Searching Without a Heuristic: Efficient Use of Abstraction
Larsen, Bradford John (University of New Hampshire) | Burns, Ethan (University of New Hampshire) | Ruml, Wheeler (University of New Hampshire) | Holte, Robert (University of Alberta)
In problem domains where an informative heuristic evaluation function is not known or not easily computed, abstraction can be used to derive admissible heuristic values. Optimal path lengths in the abstracted problem are consistent heuristic estimates for the original problem. Pattern databases are the traditional method of creating such heuristics, but they exhaustively compute costs for all abstract states and are thus usually appropriate only when all instances share the same single goal state. Hierarchical heuristic search algorithms address these shortcomings by searching for paths in the abstract space on an as-needed basis. However, existing hierarchical algorithms search less efficiently than pattern database constructors: abstract nodes may be expanded many times during the course of a base-level search. We present a novel hierarchical heuristic search algorithm, called Switchback, that uses an alternating direction of search to avoid abstract node re-expansions. This algorithm is simple to implement and demonstrates superior performance to existing hierarchical heuristic search algorithms on several standard benchmarks.

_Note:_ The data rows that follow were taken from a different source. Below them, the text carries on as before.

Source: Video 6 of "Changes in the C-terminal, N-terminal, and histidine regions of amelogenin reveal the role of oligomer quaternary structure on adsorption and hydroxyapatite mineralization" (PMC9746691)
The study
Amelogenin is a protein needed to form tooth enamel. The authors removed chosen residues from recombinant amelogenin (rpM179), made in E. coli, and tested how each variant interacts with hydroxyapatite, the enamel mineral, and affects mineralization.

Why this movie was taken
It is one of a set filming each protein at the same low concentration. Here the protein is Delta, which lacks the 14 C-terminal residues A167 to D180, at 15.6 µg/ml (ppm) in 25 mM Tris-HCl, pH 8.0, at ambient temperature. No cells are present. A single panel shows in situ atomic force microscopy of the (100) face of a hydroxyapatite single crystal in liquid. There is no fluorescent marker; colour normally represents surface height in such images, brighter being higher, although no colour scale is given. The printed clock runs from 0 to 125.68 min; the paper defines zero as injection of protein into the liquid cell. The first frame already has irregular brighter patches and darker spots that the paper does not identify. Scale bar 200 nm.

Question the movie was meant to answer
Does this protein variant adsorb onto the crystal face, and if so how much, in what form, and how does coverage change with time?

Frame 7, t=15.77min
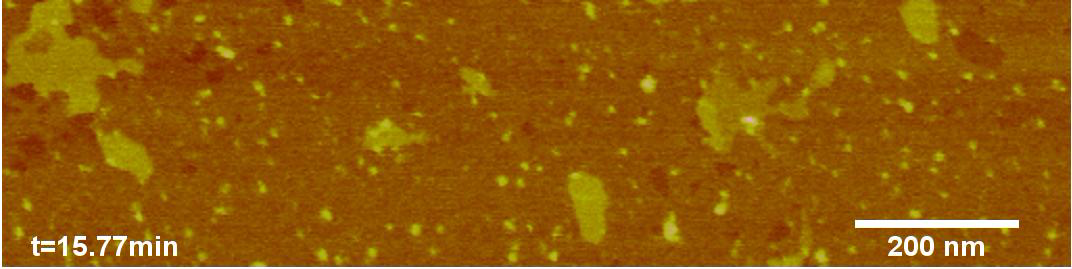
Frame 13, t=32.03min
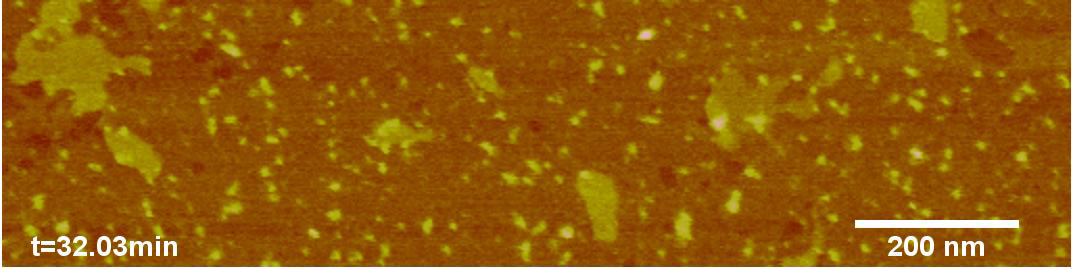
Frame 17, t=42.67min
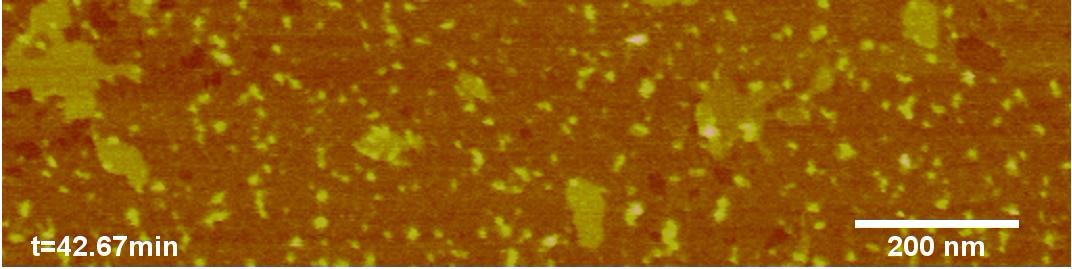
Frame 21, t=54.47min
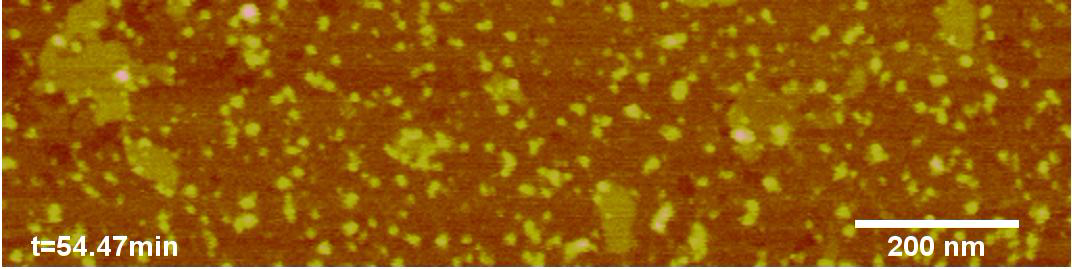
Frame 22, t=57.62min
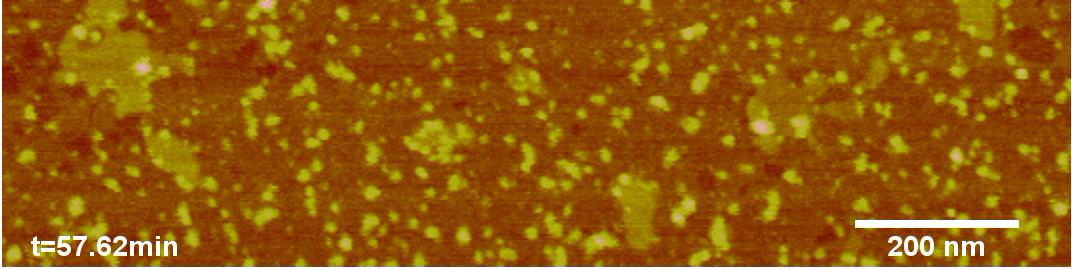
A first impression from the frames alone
Repeated tall-assembly landings in one small neighbourhood. Seen: three separate tall Delta assemblies appear in this small area. One is there by 4.87 min, a second by about 45-48 min and still present at 81.10 min, and a third by 86.53 min. Measured by eye against the largest island, they occupy different positions only a few tens of nm apart in a field over 1 µm long. Inference: the spot may be a preferred capture site, either a local mineral defect or charge patch near the pits, or protein already bound that recruits more. The notes treat each landing separately and do not discuss the clustering. With about a dozen tall landings in all, chance is possible.

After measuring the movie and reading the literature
Three tall protein clumps land close together
Three of nine tall clumps of a shortened tooth-enamel protein landed within 60 nm of one another on a single mineral crystal over about 80 minutes, but the area around them collected less protein than most of the crystal, so chance is the likeliest reason.

The deciding experiment, several Delta crystals with pits and charge mapped before protein, does not exist in this set, and the local test that could be run speaks against a capture site.

Amelogenin lacking its C-terminal tail binds hydroxyapatite weakly, levelling near 22% coverage, mostly as low oligomers averaging 2.2 nm, with a few much taller assemblies. The first reader noticed three tall assemblies reaching one small spot and suggested that the spot captures them. The arrivals are real: 3 of the 9 tallest objects in this one movie. After masked registration, A appears at frame 3, B at 18 and C at 32, about 35 to 60 nm apart. They are not one particle misplaced by drift, since B and C share frame 33, B at the field edge, and B is seen again in frames 37-38.

The closeness is not securely beyond chance. Counting only the very tallest gives P 0.0015 to 0.035; including moderately tall ones gives 0.12 to 0.33. Both the height cut and the spot were chosen after looking. Landing-by-landing mean distances give 0.08 to 0.15.

The area does not gather protein generally. With the three assemblies' footprints removed, the surroundings end at 13.5% coverage against a field mean of 24.6%, the 2.6th percentile. Dense patches exist only at the assemblies themselves. Pits in the area may lower this figure. B's spot was ordinary beforehand (68th percentile); C's was already well covered (89th). Only 1 of 3, A, touches a pit margin.

In the H3 movie, 57 landings do fall closer to earlier ones than chance, but the excess is not significant beyond 24 nm (P=0.10), so it looks like attachment to existing clusters. Ordinary Delta oligomers show no attraction to earlier arrivals (n=165 and 148). Wild type supplied 1 scored tall landing; two other movies cover too quickly.

A side result: 6 of 9 tall objects fell below half their peak brightness while in view, 2 stayed tall, and B was tall when last seen. This fits flattening or disassembly, which the paper attributes to earlier work, but tip compression or loss of material would look similar, and footprint growth at A was not unusual enough to prove spreading.

The paper reports small clusters, wider Delta and H3 assemblies and cooperative binding. The remaining novelty is three mapped landings, best read as a chance grouping within known behaviour.

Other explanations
1) Recruitment by protein already bound (about 15%). For: C's spot was already 0.447 covered; H3 landings lie closer to earlier ones (54.7 vs 76.4 nm, n=57). Against: the H3 excess drops to P=0.10 beyond 24 nm and P=0.13 beyond 32 nm, whereas Delta spacings are 34-60 nm; ordinary Delta oligomers show none (n=165, P=0.53; n=148, P=0.62); low coverage between the assemblies.
2) Fixed defect or charge patch near pits (about 10%). For: 1 of 3 (A) is about 2 nm from a pit edge. Against: 2 of 3 (B, C) are 26 and 31 nm from one, when half the field lies within 30 nm, on ordinary-looking terrace; ordinary oligomers avoid the area. A site specific for large aggregates cannot be excluded.
3) One particle moved by drift or tip (under 3%): B and C coexist in frame 33. A tip-carried fragment forming C is not excluded.
4) Display scaling (under 3%): objects are local and change independently; but the height cut decides which count and islands lift objects on them.

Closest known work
PMC9746691 (opened): nearest known, the source of this movie. Same: clusters, wider Delta and H3 assemblies, cooperative binding from bulk coverage, nanosphere disassembly. Left as new: only the event-by-event positions of 3 landings, not shown to be non-random.
PMC11241403 (opened): cytochrome c on montmorillonite; already adsorbed globules facilitate adsorption of new ones, emerging above about one-third coverage. Different protein and mineral, inferred from bulk isotherms.
PMC4324961 (opened for cluster terms only): real-time AFM of cytochrome c; no matching passage.
Tao et al. 2015 Langmuir 31:10451 (not opened; not found in PMC): by title, disassembly of amelogenin adsorbed on HAP (100), likely precedent for the flattening.

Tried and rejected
First registration locked onto the printed overlay; discarded for a check. One script gave no output; rerun leaner. Pit preference: 1 of 3 only. Time-space (Knox) test on tall landings: H3 16 vs 19.1 expected, P=0.83; Delta 0 vs 0.5. Ordinary Delta oligomers gave a weak Knox excess (319 vs 308.9, P=0.014) without nearest-neighbour effect; not relied on because visibility and broad coverage differences were not modelled. Earlier statement that the neighbourhood is densely covered: withdrawn, since with the three discs removed it is at the 2.6th percentile. A's footprint growth as proof of spreading: early gain is 84.8th percentile of the field and no spot had matching early cover (0 matches); weak. C's gain is at the 99.1th percentile of 544 overlapping matched samples, but C's own landing supplies it.

Parallel Best-First Search: The Role of Abstraction
Burns, Ethan (University of New Hampshire) | Lemons, Sofia (University of New Hampshire) | Ruml, Wheeler (University of New Hampshire) | Zhou, Rong (Palo Alto Research Center)

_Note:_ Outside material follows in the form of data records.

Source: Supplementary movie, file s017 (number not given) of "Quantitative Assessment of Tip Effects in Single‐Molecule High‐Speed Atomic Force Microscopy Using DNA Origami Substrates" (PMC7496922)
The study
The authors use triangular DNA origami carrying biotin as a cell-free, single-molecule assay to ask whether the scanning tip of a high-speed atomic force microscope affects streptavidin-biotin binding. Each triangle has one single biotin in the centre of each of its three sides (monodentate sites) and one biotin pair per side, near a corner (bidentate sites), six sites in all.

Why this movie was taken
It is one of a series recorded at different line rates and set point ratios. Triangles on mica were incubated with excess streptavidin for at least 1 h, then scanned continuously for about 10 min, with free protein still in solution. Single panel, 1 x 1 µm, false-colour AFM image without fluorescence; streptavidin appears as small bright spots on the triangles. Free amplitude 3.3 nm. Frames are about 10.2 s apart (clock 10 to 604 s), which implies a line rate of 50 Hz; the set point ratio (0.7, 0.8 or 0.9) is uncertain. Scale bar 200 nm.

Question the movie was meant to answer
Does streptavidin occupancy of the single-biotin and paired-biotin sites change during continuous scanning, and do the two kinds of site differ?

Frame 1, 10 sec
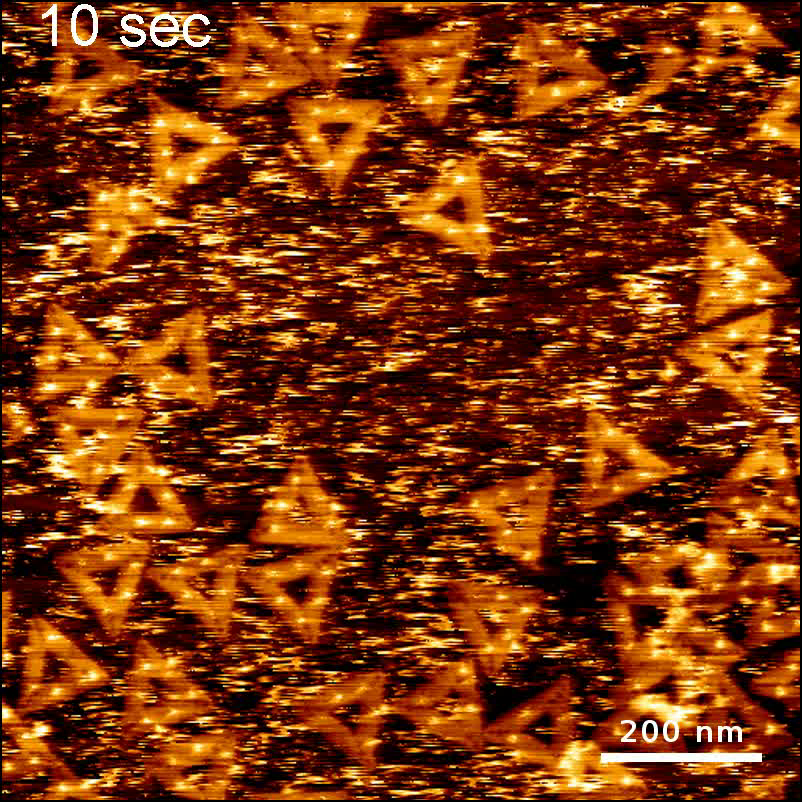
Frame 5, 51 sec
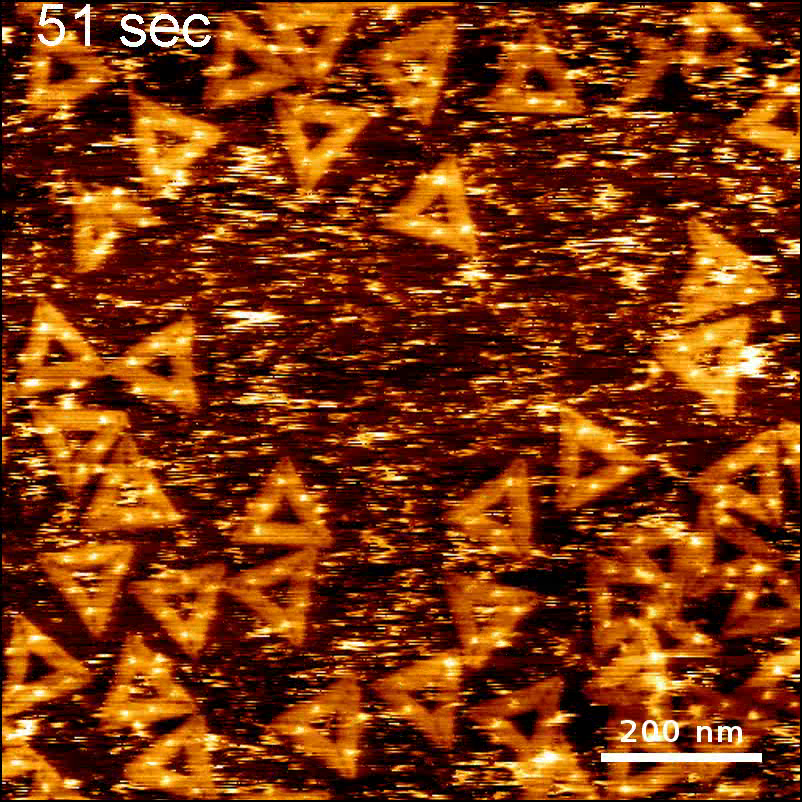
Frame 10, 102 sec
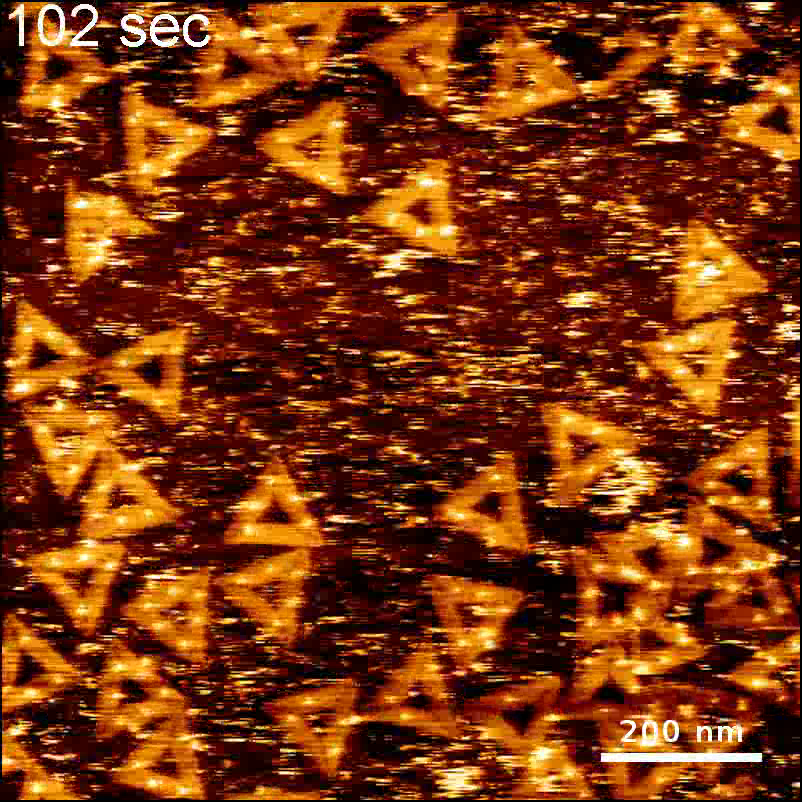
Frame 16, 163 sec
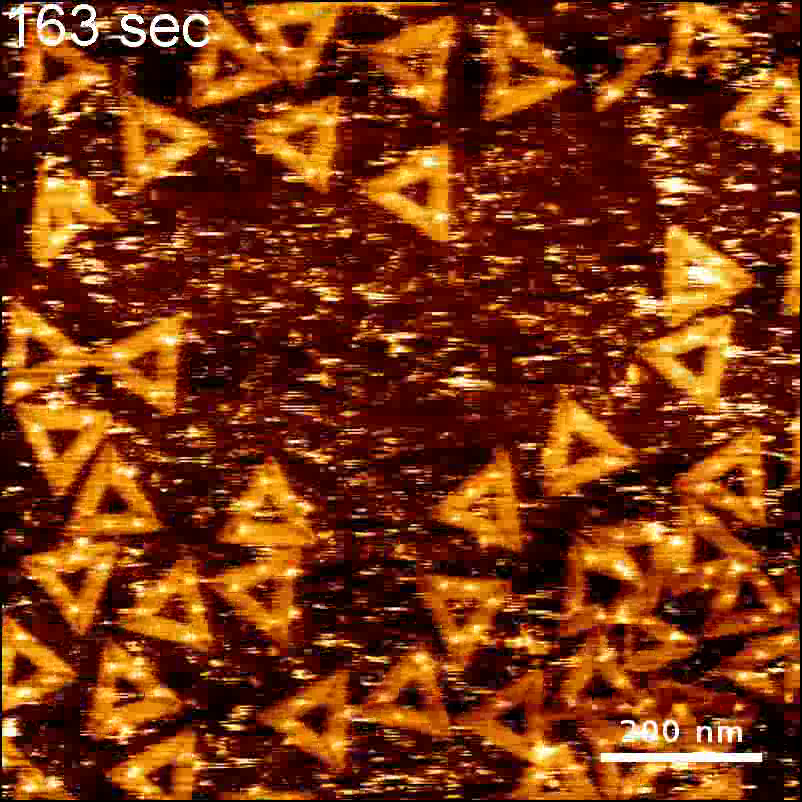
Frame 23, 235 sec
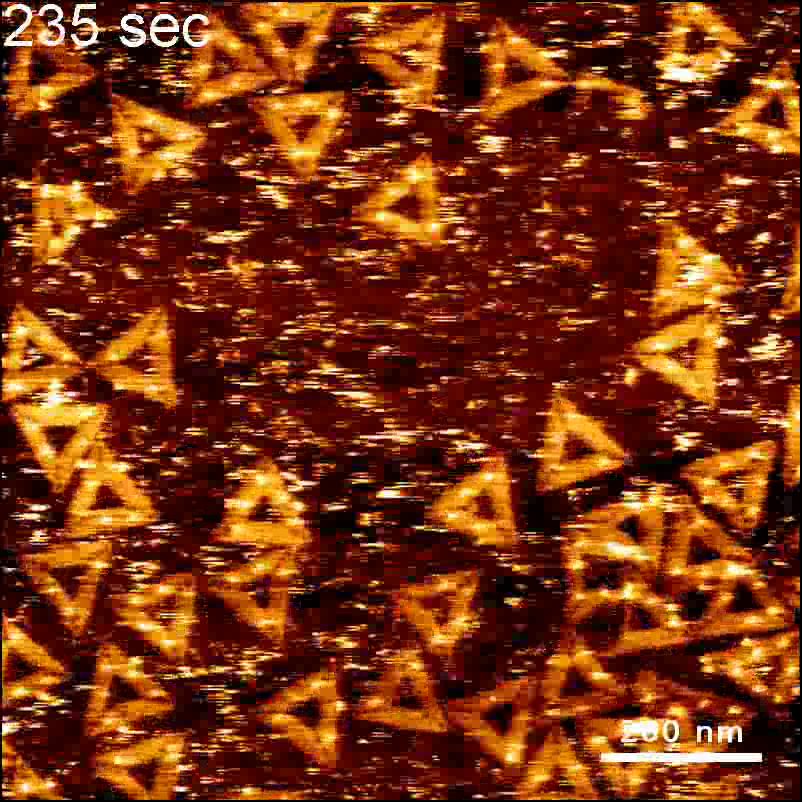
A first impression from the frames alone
Singly bound streptavidin falls quickly, then levels off at about two fifths occupancy, while doubly bound protein stays. The notes count single-biotin sites falling from about 36 to 15-18 of 45, with a time constant near 130 s and little change after about 317 s. Paired sites fall only from about 41 to 36 of 45. The difference between site types is what the study set out to test. The plateau is the unexplained part. It could be a balance of tip-driven loss and refilling, or two kinds of single site: a fragile set that empties and a protected set that never does. Protection could come from landing face, linker position, or protein lying under or beside the DNA. The two models predict different single-site histories: turnover in the first, permanently full and permanently empty sites in the second. Only one clear refill, near 358 s, is noted, so the second model is still open.

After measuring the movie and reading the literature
Landing side sets protein survival under scanning tip
Protein held by one biotin on DNA triangles is knocked away by a fast-scanning tip until a steady level is reached, as the authors reported, and that level was about twofold or more higher on triangles lying on one side than on those lying on the other, in the three fast-scan movies measured.

First, what could not be tested: no movie without free protein was identified, no scoring was blind, and the cause of the difference between landing faces is unknown.

Streptavidin held by one biotin is lost from DNA triangles during fast scanning, while protein held by two mostly stays. On 13 triangles (39 sites of each kind), single-site occupancy fell from 0.75 to 0.30 with a time constant near 150 s, then levelled; paired sites fell from 0.86 to 0.70 and plain DNA stayed near 0.06. The same fall appears in the 60 and 70 Hz movies and not clearly at 30 or 40 Hz. This is the authors' main result, plotted in their Figs 2, 3, 5 and S6.

Why a plateau? A permanently protected set with everything else emptying for good is rejected. Loss balanced by refilling predicts both the level and the time constant. Ten long refills were decoded on 11 triangles against one at control positions, three of them sites that are plain by eye. But missed detections also mimic switching: the 30 Hz movie flickers without net loss, and paired sites switch as often. Uniform turnover is also too simple: 4 of 36 sites never emptied and 14 of 36 stayed empty in the second half, more than expected. A later study found a similar mixture with other linkers (PMC11475364).

The first reader asked for a split by landing face. Both mirror images are present. In all three movies with strong loss, one face kept more single-biotin protein late on: 0.48 against 0.24, 0.23 against 0.02, 0.38 against 0.09, on 35 triangles in total (p 0.0003, shuffling within movies). Both faces started equally full, and plain-DNA occupancy did not differ. A mid-side measurement whose position does not depend on the face call agrees (p 0.0002), and averaged images show the spots. Both slower apparent loss and faster apparent refilling contribute.

Against this: groups are small (3 to 9 triangles), individual values overlap at 50 and 70 Hz, the first set of triangles gave a weaker split (0.38 against 0.25), and plain-DNA mean signal is slightly higher on the better-keeping face (p 0.03), though the difference survives subtraction (p 0.04 and 0.005). There is no effect at 30-40 Hz, where little is lost.

So the plateau is most likely a refilling balance whose level depends partly on which side of the triangle is up. The balance is discussed in the paper; the face dependence was not seen in its text or in the figures opened. Blind hand scoring by face, and a wash-out, would decide both points.

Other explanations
Protected subset plus irreversible loss: AIC worse by about 210-350. A permanent subset of about 7-10% is allowed, but one of the 4 always-full sites (28-2) has material outside the triangle edge. As sole cause: 5%.
Tip-altered linker state (the authors' idea): fits the excess of long-empty sites; not separable here. 20% as a contributor large enough to set the plateau.
Fixed defects (missing or unlabelled strands): fits never-filled sites; cannot explain the fall. Contributor.
Rivals of the face effect: higher background on one face: C1 late occupancy does not differ (p 0.40), but the C1 mean signal is slightly higher on face -1 (3.5 units, p 0.03); after subtraction M still differs (p 0.04 mean signal, p 0.005 thresholded). Wrong site placement from the mirror step: a disc at mid-side, whose placement does not use the face call, gives the same result (p 0.0002). Different initial filling: no (p 0.58). Chance or unblinded selection: 10-20%.
Contrast or compression loss as cause of the fall: 3%.

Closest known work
PMC7496922 (source, opened): same movie, same decay and plateau, rebinding discussed. No site classes, no face.
PMC11475364 (opened, selected passages), nearest: HS-AFM of streptavidin on DNA origami with free protein; sites classed constant-on (8.2% and 4.6% in monodentate designs), constant-off or fluctuating (68-88%); mean monodentate occupancy fell by about 40%; linker accessibility matters. It already has the mixture of turnover and fixed sites. Left as new: dependence of survival under the tip on which face of the triangle is up; no such split in the passages read.
PMC12257290 (opened, selected passages): paired sites used as orientation markers; microenvironment lowers yields; dry imaging, no scanning kinetics.
PMC12643347 (not opened): mirror-image landing of another origami on mica; abstract opening only.
PMC5913233 (not opened): strand incorporation depends on position.

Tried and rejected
Single-handedness assumption, which blurred sites, replaced by the mirror test. Control C2 dropped: false appearances as common as at C1 or more (12 vs 7 vs 14 at M). Origami 12 and 23 left out of the refill count because they also gave 6 of the 7 appearances at C1. Origami 20, 24, 4, 16, 1, 40 dropped for debris, ambiguous rotation or leaving the field. Irreversible-loss models rejected. Not done: blind hand scoring, SR 0.8 and 0.9 movies, 10 and 20 Hz movies, wash-out (no such movie identified). Absolute occupancies away from 50 Hz are below the authors' hand counts, so only within-movie comparisons are used.

To harness modern multicore processors, it is imperative to develop parallel versions of fundamental algorithms. In this paper, we present a general approach to best-first heuristic search in a shared-memory setting. Each thread attempts to expand the most promising nodes. By using abstraction to partition the state space, we detect duplicate states while avoiding lock contention. We allow speculative expansions when necessary to keep threads busy. We identify and fix potential livelock conditions. In an empirical comparison on STRIPS planning, grid pathfinding, and sliding tile puzzle problems using an 8-core machine, we show that A* implemented in our framework yields faster search performance than previous parallel search proposals. We also demonstrate that our approach extends easily to other best-first searches, such as weighted A* and anytime heuristic search.